Random variables can also map outcomes to complex numbers. For a complex random variable $X$, the real ($\Re(X)$) and imaginary ($\Im(X)$) components are each real valued random variables. We can generalize the CDF to complex random variables to be a mapping from $\mathbb{C} \longrightarrow [0,1]$
$$ F_X(x) = P(\Re(X) \leq \Re(x), \Im(X) \leq \Im(x))$$Just like real random variables when the distribution is absolutely continuous, we can find the density by differentiating
$$f_X(x+iy) = \frac{\partial^2}{\partial x \partial y} P(\Re(X) \leq x, \Im(X) \leq y) $$The expectation of a complex random variable can be complex valued
$$\mathbb{E}[X] = \mathbb{E}[\Re(X)] + i \mathbb{E}[\Im(X)]$$The variance of a complex random variable, however, is still a measure of spread and thus must be real valued.

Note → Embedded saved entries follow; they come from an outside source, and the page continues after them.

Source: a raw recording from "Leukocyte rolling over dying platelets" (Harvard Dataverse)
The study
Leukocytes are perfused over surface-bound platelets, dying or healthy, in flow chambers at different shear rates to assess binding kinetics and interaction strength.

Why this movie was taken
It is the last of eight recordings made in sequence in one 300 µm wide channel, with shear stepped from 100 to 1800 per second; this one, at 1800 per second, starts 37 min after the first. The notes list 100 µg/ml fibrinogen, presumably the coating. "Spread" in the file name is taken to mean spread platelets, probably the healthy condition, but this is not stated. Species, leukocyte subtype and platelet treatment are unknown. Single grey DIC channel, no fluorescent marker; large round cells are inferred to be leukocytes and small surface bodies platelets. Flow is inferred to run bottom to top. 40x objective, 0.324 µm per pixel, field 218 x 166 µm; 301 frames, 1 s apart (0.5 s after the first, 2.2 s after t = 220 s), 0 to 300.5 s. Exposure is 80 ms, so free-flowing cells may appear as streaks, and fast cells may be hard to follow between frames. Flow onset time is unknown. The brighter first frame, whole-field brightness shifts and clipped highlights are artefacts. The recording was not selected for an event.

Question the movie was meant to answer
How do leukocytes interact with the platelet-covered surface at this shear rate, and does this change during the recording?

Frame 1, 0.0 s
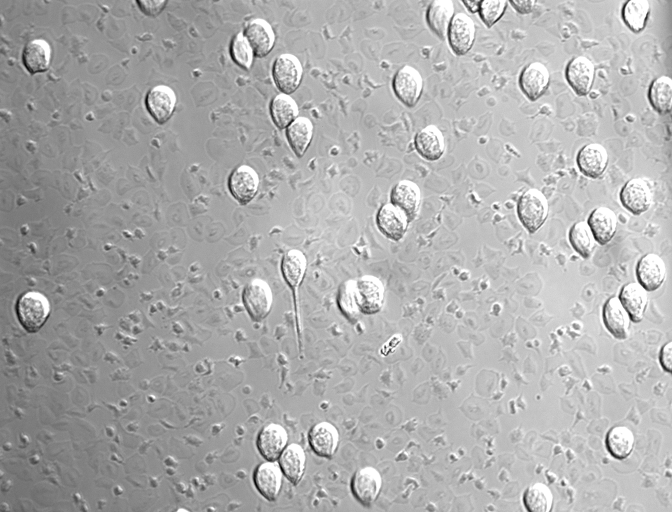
Leukocytes are holding onto a carpet of surface-bound platelets under strong shear, and the drag is pulling them out of round. In other systems, activated platelets display P-selectin, which binds PSGL-1 on leukocytes through fast, force-sensitive bonds that form ahead of the cell and break behind it, so the cell rolls. Activated integrins such as Mac-1 can then arrest it by binding platelet GPIb or fibrinogen. None of these molecules is visible here. The experiment tests whether the bonds hold at 1800 per second, an arterial-range shear well above that of most venules, where leukocytes usually roll.

About 40 leukocytes are attached, singly and in small groups. Most are teardrops tapering toward the inferred upstream side, as expected if a few rear bonds carry the load. One has drawn out a thin tail about 23 µm long, probably a membrane tether, which would lower the force on its anchoring bond; rolling mouse neutrophils elsewhere draw tethers of 2–30 µm (PMC4928115). Beneath them, many platelets are thin, flat discs, some with a central granular mound, while others are spiky or compact, so spreading is well advanced but uneven. Two earlier recordings from this channel, at 100 and 300 per second, show only one to three leukocytes per field, so most of these cells were probably recruited since. One frame cannot separate rolling from firm arrest.

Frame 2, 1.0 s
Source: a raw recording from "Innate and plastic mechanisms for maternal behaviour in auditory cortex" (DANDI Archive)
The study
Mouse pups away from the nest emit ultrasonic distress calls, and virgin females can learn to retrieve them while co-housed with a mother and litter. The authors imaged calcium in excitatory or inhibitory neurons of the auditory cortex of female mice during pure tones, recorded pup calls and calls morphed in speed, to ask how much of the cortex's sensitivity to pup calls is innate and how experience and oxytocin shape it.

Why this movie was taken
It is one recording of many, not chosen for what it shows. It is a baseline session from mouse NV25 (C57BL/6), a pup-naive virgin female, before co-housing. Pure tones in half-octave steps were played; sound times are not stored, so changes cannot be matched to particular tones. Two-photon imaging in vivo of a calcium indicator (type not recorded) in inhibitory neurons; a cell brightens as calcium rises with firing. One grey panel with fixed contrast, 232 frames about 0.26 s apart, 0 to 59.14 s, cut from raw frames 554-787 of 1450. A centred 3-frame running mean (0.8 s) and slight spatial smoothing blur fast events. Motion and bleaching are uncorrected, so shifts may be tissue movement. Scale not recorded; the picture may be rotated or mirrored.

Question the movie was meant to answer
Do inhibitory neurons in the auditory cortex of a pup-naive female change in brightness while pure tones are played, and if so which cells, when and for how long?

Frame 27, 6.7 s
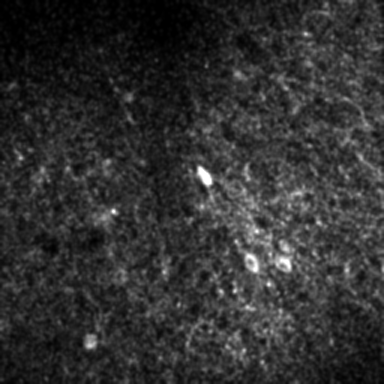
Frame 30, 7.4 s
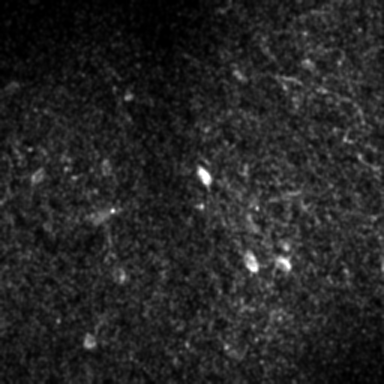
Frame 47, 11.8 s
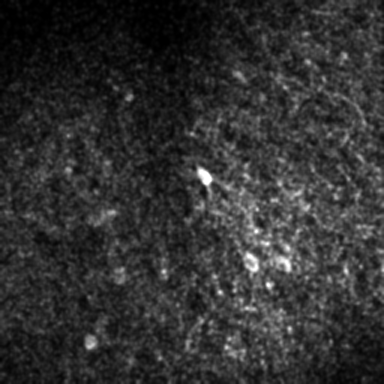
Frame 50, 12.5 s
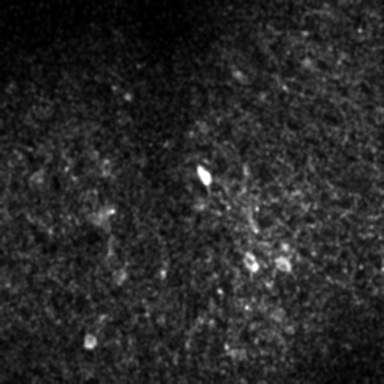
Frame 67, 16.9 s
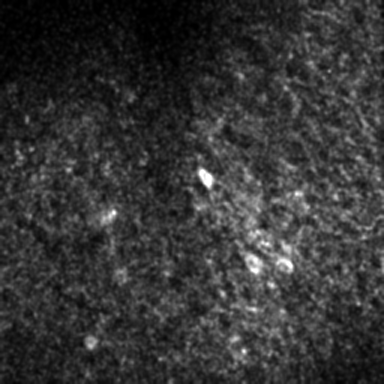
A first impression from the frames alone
Spindle neuron and neurites follow a hidden clock of about 5.1 s, with strong, weak and missing steps. Seen: the spindle soma fills to the display ceiling near 6.7, 11.8, 16.9, 42.2 and 52.7 s and rises weakly near 33 and 58 s. Shared neurite brightening occurs on these steps and also near 27 s. The steps near 22 and 37 s have no clear shared episode. Spindle response and neurite surge seem graded together: both are strong on the same five steps, and both are weaker near 27, 32 and 58 s. Established: auditory cortical interneurons can differ in drive between tone frequencies, and a fixed schedule with varied tones would give regular timing with irregular amplitude. Inference: the pattern may carry frequency tuning even without the sound log. Adaptation after the first three strong steps, or changing arousal, is an alternative.

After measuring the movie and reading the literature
A hidden nine-step sound list explains the rhythm
Surges of light in this mouse's auditory cortex keep to a 5.12-second schedule shared with two other mice, and in two of the three mice their strong and weak steps clearly repeat every nine steps, which is best explained as ordinary responses to a fixed, repeating list of tones.

No sound log or silent recording is available, so the link to sound is inferred. The question was whether a spindle-shaped inhibitory neuron and nearby neurites follow a hidden clock, and whether uneven steps reflect tones.

The clock is real. After motion correction, 7 of 8 large field surges and 7 of 8 spindle peaks fall at one phase of a 20-raw-frame (5.12 s) grid; coherence is 0.69, whereas noise averaged the same way never exceeds 0.25. Off-clock surges exist too, notably at 46.6 s. The spindle cell rises 78-99% on the five named steps and 47-52% at 33 and 58 s.

The description errs on grading. The field surge at 32 s equals that at 6.7 s, though the spindle's response is about half; at 42 s the reverse holds. Still, raw spindle and field amplitudes correlate at 0.91 over twelve steps, falling to 0.28 among strong steps after neuropil subtraction. Clipping limits either conclusion.

Other movies decide the timing. In 5 of 5 pure-tone recordings, from three mice, surges start at the same phase although the clips start at different ones (p=0.00001). The one pup-call recording lacks it. An internal rhythm would not stay locked to acquisition start in different animals.

Amplitudes also have an order. They repeat every nine steps within recordings (familywise p=0.019) and across recordings (0.65 over 125 pairs, identical steps excluded, familywise p=0.0005). Other recordings predict the held-out one in 4 of 5 cases. The exception is NV106 (r=0.46, p=0.075), so the cycle is shown in two mice and only compatible with the third. The simplest reading is nine half-octave tones in a fixed loop; which step is which frequency is unknown.

This favours the reader's idea that step size follows tone identity, for the field as a whole. Adaptation or arousal would not make a nine-step pattern shared by NV25 and NV28, though either may add variance. For the spindle cell itself, only three positions recur: two agree and one falls from 0.88 to 0.52. Its tuning is plausible but untested. Motion does not explain its trace (r=-0.15, 0.06).

Biologically this is expected. Auditory cortical interneurons respond to limited ranges of tones (PMC4460767), and neuropil carries tone signals (PMC7269667). The source paper could not be opened, so its Methods may state this sequence. What remains is practical: missing tone times can probably be rebuilt from frame number. Unclipped traces over all 1450 frames would settle the single-cell question.

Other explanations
1. Adaptation after the first three strong steps as the main cause: about 3%. Against: strong field steps recur at 32, 53 and 58 s; amplitude against order r=-0.10, against previous amplitude r=-0.12. For: spindle 0.88 then 0.52 at one repeated position.
2. Arousal or movement sets step amplitudes: about 4% as the main cause; it would not repeat at lag 9 in NV25 and NV28. It is likely to add to off-clock surges and trial variance. No behaviour record, so untested.
3. Intrinsic 5 s rhythm: about 1%. It would not hold one phase from acquisition start in three mice, or be absent in the pup-call movie (R 0.15, p=0.52).
4. Acquisition artefact every 20 frames: about 2%. Amplitudes run from zero to 1.2 and the bottom-left cell darkens on 6 of 7 strong steps.
5. Motion or focus: under 2%. Spindle against shifts r=-0.15 and 0.06.
6. Running mean, excerpting or display scale: under 1% for the clock. Noise averaged the same way reaches R=0.25 at most, against 0.69; clip starts differ in phase. But clipping does compress the strong spindle peaks, and blur may move onsets by about one frame.
7. Spindle response is only neuropil bleed: about 3%. It is strong at 42 s when the field is modest, and still responds after local subtraction.

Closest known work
Nearest: PMC4460767 (opened, passages): VIP and PV interneurons in mouse A1 respond robustly to pure tones, with bandwidths of about 1.2 and 1.4 octaves against 0.8 in pyramidal cells. Same: tone-driven interneurons with limited frequency range. Differs: loose patch, anaesthesia, known tones and cell class. What is left as new here is only the recovery of this dataset's unlogged sound schedule and cycle, not a biological principle.
PMC7269667 (opened, passages): in two-photon auditory cortex imaging, neuropil contamination can change a neuron's apparent best frequency. Same: neuropil carries tone signal. Differs: known stimuli, not inhibitory-specific.
PMC8387235 (opened, passages): maternal-behaviour study with pseudo-random tones at 0.5-1 Hz for locating cortex. Differs: photometry and units, another protocol.
PMC6751373 and PMC10216262 (not opened; search abstracts): movement and arousal modulate auditory cortical VIP/SOM activity; relevant to rival 2.
No paper recovering this dataset's tone order was found in one search.

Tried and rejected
Rayleigh test on all local maxima was weaker: p=0.015 in main and 0.34 in rec_15980809, because small off-clock peaks count equally. Counting only peaks above 0.3 gives on-clock 7/8, 8/10, 7/8, 6/7 and 6/12 (NV106), by recording main, 773, 809, 817, 671, against 0/3 for pup calls. Peak-minus-baseline amplitudes were contaminated by off-clock surges (trial 37 = -0.28) and replaced by summed rises. Matching identical step numbers across recordings gave r=0.73 (n=8) and 0.63 (n=9), but lags of -4 gave 0.54 and 0.84 with n=4-5, so that test alone was not trusted. Response maps of strong steps are all alike (r 0.61-0.86), so maps do not identify tones. Periods 13 and 14 also give positive values (0.18-0.40) and 18 gives 0.70 as the double of 9. Neuropil subtraction creates false dips in the bright pair.

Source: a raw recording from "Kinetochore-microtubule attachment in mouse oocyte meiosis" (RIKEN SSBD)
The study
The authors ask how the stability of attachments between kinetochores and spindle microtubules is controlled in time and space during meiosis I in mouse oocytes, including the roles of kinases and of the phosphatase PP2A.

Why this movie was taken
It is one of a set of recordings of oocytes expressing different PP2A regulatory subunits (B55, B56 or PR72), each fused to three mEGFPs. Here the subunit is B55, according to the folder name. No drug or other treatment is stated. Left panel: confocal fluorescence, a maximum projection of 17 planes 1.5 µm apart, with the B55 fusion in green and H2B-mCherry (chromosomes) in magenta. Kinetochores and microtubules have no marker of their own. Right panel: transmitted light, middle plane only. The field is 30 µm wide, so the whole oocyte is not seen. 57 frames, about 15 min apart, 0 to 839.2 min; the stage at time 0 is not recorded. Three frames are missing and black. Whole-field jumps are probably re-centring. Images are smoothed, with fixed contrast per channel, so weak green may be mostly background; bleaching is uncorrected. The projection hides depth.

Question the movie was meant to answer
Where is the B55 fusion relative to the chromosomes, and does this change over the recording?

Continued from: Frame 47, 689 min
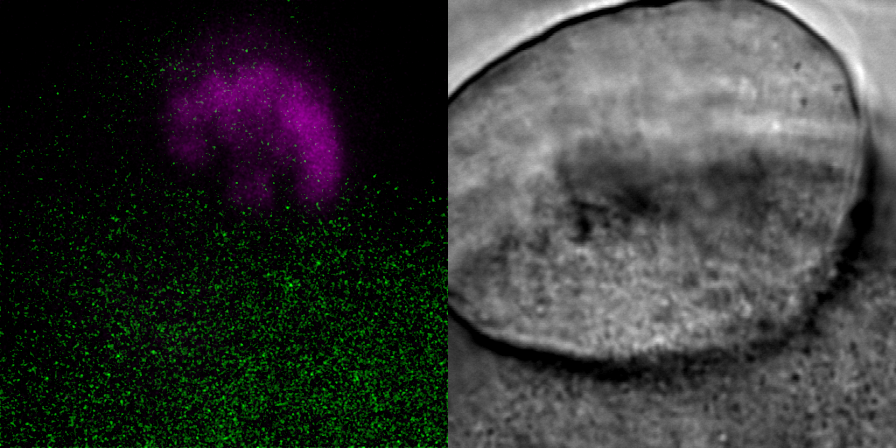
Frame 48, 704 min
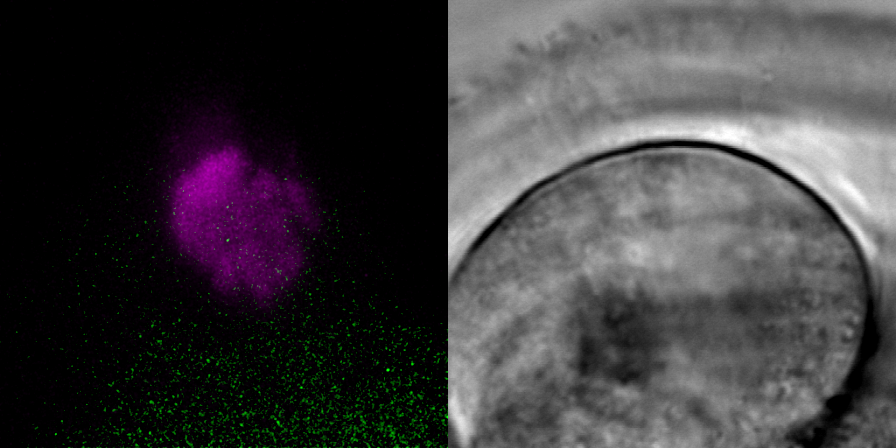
The polar body's chromosomes have gathered into a tighter group, 45 to 60 minutes after homologues began to part. The open H2B-marked arch has become a lumpy, nearly continuous mass about 10 µm across, perhaps because late-anaphase or telophase spindle remnants draw the chromosomes together. A tilt that brings the arch into another view could look similar, and no decondensation can be claimed from this blurred signal. The mass also now sits just beneath the lobe's outer edge in projection.

The lobe remains rounded and about 28 µm wide, with a dark cleft still indenting one side near its base, so the protrusion persists. Most of the base is out of view, leaving neck closure unresolved, and the oocyte's own set is not seen.

B55 stays low over the outer lobe and rises gradually towards its base and the oocyte, again favouring depth over a sharp partition. Scattered grains over the chromatin show no enrichment, so its gathering involves no detectable B55 recruitment.

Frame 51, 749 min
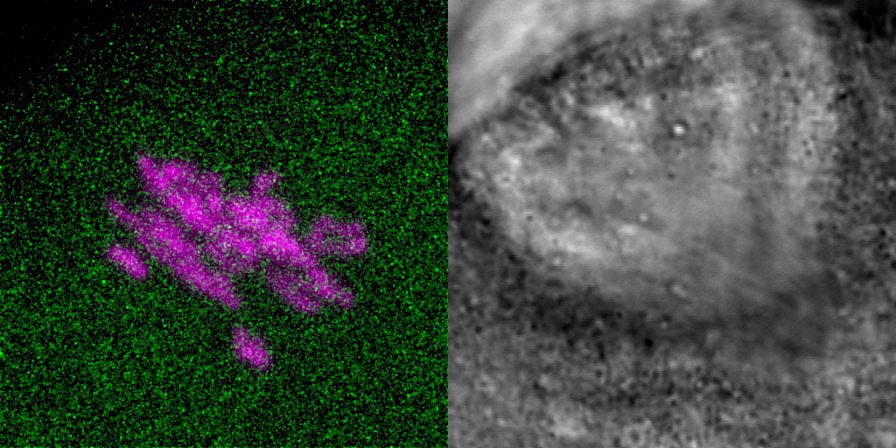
The chromosomes remain condensed 90 to 105 minutes after homologues began to part. This fits oocyte meiosis, which goes from meiosis I to II without an intervening interphase, as Cdk1 activity recovers. The polar body's H2B-marked set spreads to about 17 µm by 719 min and stays elongated at 734, so the tightening I noted at 704 was probably a tilted view, not lasting gathering. A faint, blurred H2B patch about 7 µm beyond it at 734, towards the oocyte, may be the oocyte's own set far out of focus.

By 749 H2B shows sharp, separate rods in B55-rich cytoplasm. This is probably the oocyte's own set, brought into view by re-centring or rolling, though the jump prevents tracking it. Several rods lie parallel, perhaps in a forming meiosis II spindle, while at least two small bodies lie apart. No spindle fibres are resolved, and the smooth zone around them could be spindle or overlying polar body.

B55 covers chromosomes and cytoplasm evenly, with neither enrichment nor the nuclear exclusion seen in prophase, so no sealed nucleus is evident. Its abrupt brightening only restores the level seen just before anaphase and probably reflects the new view rather than accumulation.

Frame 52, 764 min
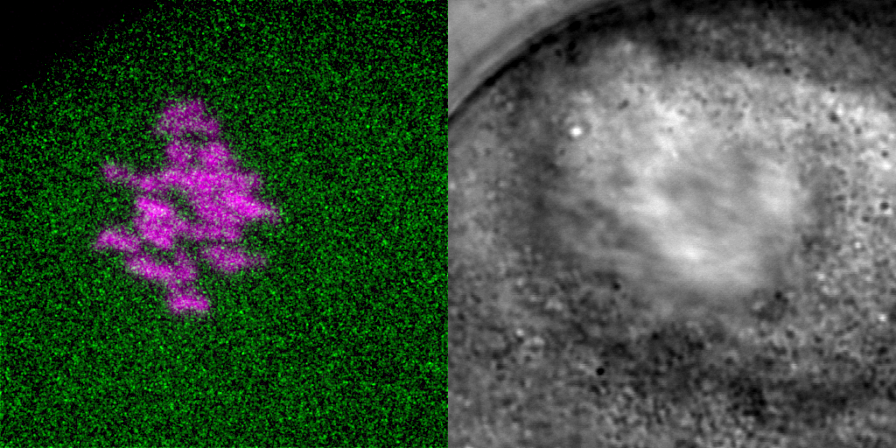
The oocyte's chromosomes are probably being drawn together on a forming meiosis II spindle, 105 to 120 minutes after homologues began to part. The elongated H2B-marked group at 749 min has become a ragged mass about 14 by 12 µm by 764, and the two small bodies then lying apart are no longer isolated. They may have been pulled in, but the view has changed too much to track them, and a different tilt could also compact the group in projection. Short, roughly parallel rods stick out on both sides across its longer axis, suggesting an early, uneven plate rather than a finished metaphase II alignment.

Transmitted light shows a smooth, organelle-poor zone with faint streaks, overlapping the chromosomes and running near the rods' direction. This favours a spindle, though overlying polar body is still possible and no poles are resolved.

B55 stays even over chromosomes and cytoplasm, dimming only towards the oocyte's edge, so this gathering involves no detectable recruitment.

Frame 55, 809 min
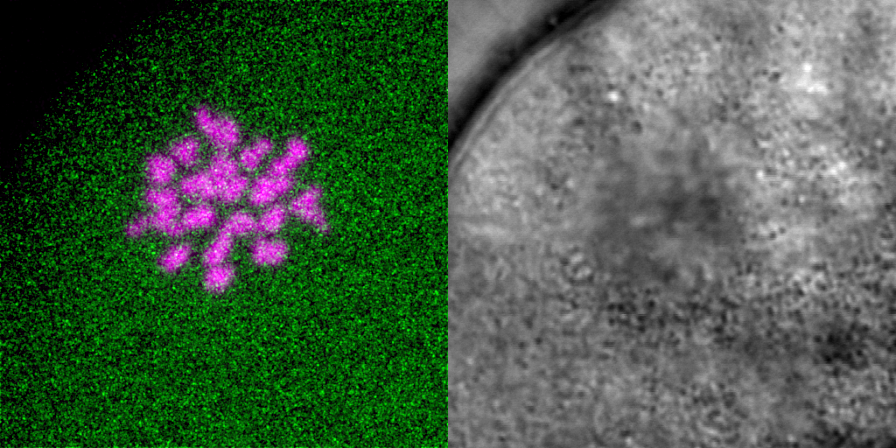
The oocyte is probably at late prometaphase or metaphase II, 150 to 165 minutes after homologues began to part, with its plate turned to face us. At 779 min H2B marks a compact oblique mass with rods protruding from both sides and one body lying about 5 µm away. That body is no longer isolated by 794, though it cannot be tracked. By 809 the mass has opened into a rosette about 13 µm across, with roughly 20 mostly separate bodies. This fits 20 dyads, but overlap prevents an exact count.

Spindle rotation or oocyte rolling towards the optical axis explains such opening better than a lost alignment, although depth is hidden and real spreading remains possible. The transmitted-light streaks fade, leaving a smooth, organelle-poor patch over the chromosomes, as expected for a spindle seen end-on. The bright zone at 764 was therefore not itself a reliable spindle marker.

B55 stays even between and over the now well-resolved chromosomes, without kinetochore-like foci, so any local pool remains below detection. Its signal around them has risen by about 70% since 749 min. The chromosomes probably now lie at a shallower, clearer depth, so much of the earlier dimming may have been optical, though new synthesis could add to the rise.

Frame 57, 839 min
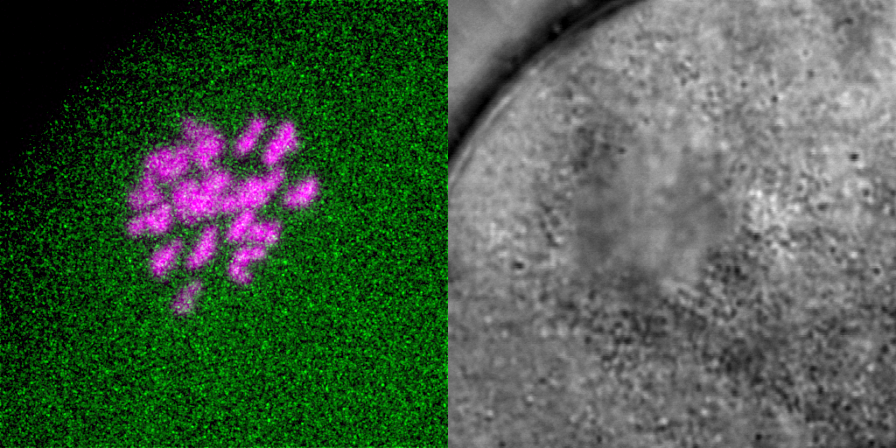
The oocyte ends the recording still in meiosis II, 180 to 195 minutes after homologues began to part, with its chromosomes condensed and no sign of two sister sets separating. Mouse oocytes normally stop at metaphase II until fertilisation, held by Emi2's inhibition of the APC/C, but this group may not have fully aligned. One H2B-marked body stands off at 824 min, and a dimmer one lies about 3 µm away on the same side at 839, possibly a chromosome with unbalanced attachments.

By 839 many bodies have become short, nearly parallel rods in a group still about 13 µm across. Spindle tilt away from the end-on view could reveal a shared pulling axis, though an oblique plate and continuing prometaphase remain indistinguishable.

B55 stays diffuse around the chromosomes. A B56 fusion imaged in the same way lights up the meiosis II chromosomes in clear foci, so a pool of that strength would have been seen here. Across the movie, the clearest change in B55 is the loss of nuclear exclusion at envelope breakdown, followed by brief brightening in the former nuclear space and, at anaphase, between the parting sets, without lasting chromosomal enrichment. Weak signal and hidden depth leave small kinetochore pools, and local PP2A activity, untested.

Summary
The oocyte divides its chromosomes by letting kinetochores gain balanced microtubule pulls, while kinases and phosphatases probably tune attachment stability. It starts in prophase arrest, with B55 largely excluded from the intact nucleus. The envelope breaks down between 120 and 135 min, probably as Cdk1 activity rises, and B55 enters the former nuclear space. H2B-marked bivalents resolve by 180 min, form a temporary band at 255, reopen into a ring at 270, and become stretched along a shared axis by 330. Spindle streaks are visible from 390 min, and the bivalents form a ragged plate by about 450. The spindle lies near the cortex by 554 min and turns by 599. Homologues part between 644 and 659 min, probably through APC/C and separase activity, and a polar body bulges out by 674. From 749 min, chromosomes probably belonging to the oocyte are condensed without an evident interphase nucleus. They remain in meiosis II at 839 min, with full alignment uncertain.

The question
B55 is mainly cytoplasmic and excluded from the nuclear region at 0 to 120 min, with a hint of leakage at 120, then diffuse over chromosomes, spindle and cytoplasm. The clear change is this loss of exclusion at 135 min, when B55 is briefly up to 1.5 times brighter in the former nuclear space, beside the chromatin. It is also moderately brighter between the parting sets at 659 min. Other B55 oocytes of the set show both changes. No lasting chromosomal enrichment appears in prometaphase (255 min), near metaphase (450), anaphase (659) or meiosis II (809 to 839); over the dense plate B55 is even about 15% lower, probably because chromatin excludes it. Its overall signal near the chromosomes falls by more than half from 135 to 644 min and partly recovers in meiosis II, so bleaching alone cannot explain it and depth probably contributes. The low signal over the polar body at 689 min is probably largely a depth effect, but a lower content is possible.

The movie answers this partly. A B56 fusion imaged the same way shows clear chromosomal foci in meiosis II, so a B55 pool of that strength is absent there. In meiosis I the B56 foci are much weaker, so the negative result is less secure. Kinetochores are unmarked, the signal is noisy, projection can hide small pools, autofluorescence may contribute, and location says nothing about local PP2A-B55 activity.

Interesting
1. The metaphase spindle turns roughly 115° between 554 and 599 min while keeping its plate; the visible cortex turns about 60°, so about half is spindle movement within the cell. It may be weakly anchored, with actin flow turning it. I am fairly sure of the turn, less of its cause, since the oocyte may also roll. Imaging tubulin, actin and cortical landmarks in 3D, with acute actin inhibition, would test this.

2. Compact bivalents stand off at 510, 554 and 614 min, but none is isolated at 644, just before anaphase. Late attachment correction could delay anaphase, but one timing match is weak evidence. Tracking kinetochores with Mad2, with and without Mps1 inhibition, would test it. The small trailing body at 659 min could be followed by the same tracking and chromosome counts.

3. The polar body lobe appears large, at least 27 µm across at 689 min. The spindle's nearly cortex-parallel position before anaphase might enlarge it: in other mouse oocytes, such spindles divide the cell almost equally if they fail to push into the cortex (PMC6168559). Tilt or flattening could mislead. Membrane-labelled 3D volumes, compared with spindle angle across many oocytes, would decide.

$$ Var(X) = \mathbb{E}[|X|^2] - |\mathbb{E}[X]|^2$$$$SD(X) = \sqrt{Var(X)}$$The covariance between two complex random variables is defined to be
$$Cov(X,Y) = \mathbb{E}[X \overline{Y}] - E[X] \mathbb{E}[\overline{Y}]$$Note that it is still true that $Var(X) = Cov(X,X)$
A random variable $X$ is normal if the joint distribution $(\Re(X), \Im(X))$ is multivariate normal. If $X$ is a complex normal random variable, we done its distribution as
$$X \sim N_{\mathbb{C}}(\mu, \sigma^2) $$where $\mu \in \mathbb{C}$ and $\sigma^2 \in \mathbb{R}$. A special case for this notation will be for the complex standard normal which will be denoted as $N(0, 1_{\mathbb{C}})$.